BEGIN SUPPLIED INFORMATION

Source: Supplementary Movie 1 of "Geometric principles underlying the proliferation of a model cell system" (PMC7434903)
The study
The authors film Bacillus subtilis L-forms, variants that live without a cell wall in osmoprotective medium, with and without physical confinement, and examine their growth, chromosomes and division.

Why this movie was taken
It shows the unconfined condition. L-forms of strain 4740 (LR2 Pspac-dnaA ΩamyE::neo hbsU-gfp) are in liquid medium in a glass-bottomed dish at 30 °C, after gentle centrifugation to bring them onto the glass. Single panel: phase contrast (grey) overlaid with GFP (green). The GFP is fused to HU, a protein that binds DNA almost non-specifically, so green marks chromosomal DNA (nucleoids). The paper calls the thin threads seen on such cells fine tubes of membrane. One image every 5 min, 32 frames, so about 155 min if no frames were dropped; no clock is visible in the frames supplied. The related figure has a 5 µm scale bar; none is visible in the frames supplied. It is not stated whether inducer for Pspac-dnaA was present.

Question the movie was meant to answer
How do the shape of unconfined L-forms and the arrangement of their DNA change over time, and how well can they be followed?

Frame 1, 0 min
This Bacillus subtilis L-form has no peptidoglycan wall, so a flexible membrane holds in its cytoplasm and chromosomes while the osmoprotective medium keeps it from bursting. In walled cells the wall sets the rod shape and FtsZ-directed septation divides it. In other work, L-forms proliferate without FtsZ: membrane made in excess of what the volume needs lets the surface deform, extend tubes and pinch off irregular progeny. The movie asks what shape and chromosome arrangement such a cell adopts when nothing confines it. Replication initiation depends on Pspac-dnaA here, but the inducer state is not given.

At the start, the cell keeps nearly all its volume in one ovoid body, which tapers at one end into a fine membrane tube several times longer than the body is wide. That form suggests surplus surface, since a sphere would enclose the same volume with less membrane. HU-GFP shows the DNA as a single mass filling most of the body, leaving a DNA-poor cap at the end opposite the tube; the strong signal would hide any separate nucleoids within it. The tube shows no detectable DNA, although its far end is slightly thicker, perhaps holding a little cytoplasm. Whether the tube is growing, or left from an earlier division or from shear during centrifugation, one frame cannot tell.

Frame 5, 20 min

END SUPPLIED INFORMATION
BEGIN SUPPLIED INFORMATION

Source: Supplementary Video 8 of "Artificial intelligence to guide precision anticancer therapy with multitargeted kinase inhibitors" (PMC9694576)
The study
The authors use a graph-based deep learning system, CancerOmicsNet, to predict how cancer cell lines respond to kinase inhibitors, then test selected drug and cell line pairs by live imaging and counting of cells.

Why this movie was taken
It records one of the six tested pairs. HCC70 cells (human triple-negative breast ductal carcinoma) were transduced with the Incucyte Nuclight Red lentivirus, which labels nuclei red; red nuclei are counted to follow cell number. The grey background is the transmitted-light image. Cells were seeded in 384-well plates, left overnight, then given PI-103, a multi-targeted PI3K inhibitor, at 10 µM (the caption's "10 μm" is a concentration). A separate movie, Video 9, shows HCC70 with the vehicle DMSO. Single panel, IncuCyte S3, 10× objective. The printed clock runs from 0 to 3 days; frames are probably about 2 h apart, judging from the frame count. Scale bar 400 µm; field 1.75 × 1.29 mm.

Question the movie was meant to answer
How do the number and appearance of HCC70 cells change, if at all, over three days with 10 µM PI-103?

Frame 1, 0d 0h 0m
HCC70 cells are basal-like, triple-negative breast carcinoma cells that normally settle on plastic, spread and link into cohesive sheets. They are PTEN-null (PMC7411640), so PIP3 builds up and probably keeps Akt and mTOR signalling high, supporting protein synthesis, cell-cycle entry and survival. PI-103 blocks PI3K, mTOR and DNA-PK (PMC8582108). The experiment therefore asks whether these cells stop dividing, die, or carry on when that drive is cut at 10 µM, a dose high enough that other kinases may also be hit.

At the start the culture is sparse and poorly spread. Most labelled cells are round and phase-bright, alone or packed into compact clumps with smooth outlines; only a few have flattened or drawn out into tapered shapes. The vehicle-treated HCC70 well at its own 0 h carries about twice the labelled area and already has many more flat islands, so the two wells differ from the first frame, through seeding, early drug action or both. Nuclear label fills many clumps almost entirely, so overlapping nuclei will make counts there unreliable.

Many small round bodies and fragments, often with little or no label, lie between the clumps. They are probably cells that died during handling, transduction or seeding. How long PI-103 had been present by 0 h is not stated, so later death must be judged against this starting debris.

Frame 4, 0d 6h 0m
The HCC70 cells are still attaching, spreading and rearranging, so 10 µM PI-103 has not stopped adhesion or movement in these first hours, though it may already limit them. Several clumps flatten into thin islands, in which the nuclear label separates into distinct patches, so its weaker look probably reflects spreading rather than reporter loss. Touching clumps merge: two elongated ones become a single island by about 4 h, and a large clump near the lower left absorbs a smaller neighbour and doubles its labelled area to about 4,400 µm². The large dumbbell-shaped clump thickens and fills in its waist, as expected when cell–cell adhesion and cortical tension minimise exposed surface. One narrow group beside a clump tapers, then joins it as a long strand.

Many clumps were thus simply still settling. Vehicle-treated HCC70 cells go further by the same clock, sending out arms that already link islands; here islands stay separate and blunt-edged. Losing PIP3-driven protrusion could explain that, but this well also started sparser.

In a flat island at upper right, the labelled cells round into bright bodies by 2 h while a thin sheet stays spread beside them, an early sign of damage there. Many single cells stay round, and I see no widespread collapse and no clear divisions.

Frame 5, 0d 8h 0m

END SUPPLIED INFORMATION

▸ **WORK INSTRUCTIONS**
Set down, exactly as they stand above, the lines starting with the line with "At the start the" and going on through the line with "Frame 4, 0d 6h 0m", and no others.

▸ **EXERCISE SOLUTION**
At the start the culture is sparse and poorly spread. Most labelled cells are round and phase-bright, alone or packed into compact clumps with smooth outlines; only a few have flattened or drawn out into tapered shapes. The vehicle-treated HCC70 well at its own 0 h carries about twice the labelled area and already has many more flat islands, so the two wells differ from the first frame, through seeding, early drug action or both. Nuclear label fills many clumps almost entirely, so overlapping nuclei will make counts there unreliable.

Many small round bodies and fragments, often with little or no label, lie between the clumps. They are probably cells that died during handling, transduction or seeding. How long PI-103 had been present by 0 h is not stated, so later death must be judged against this starting debris.

Frame 4, 0d 6h 0m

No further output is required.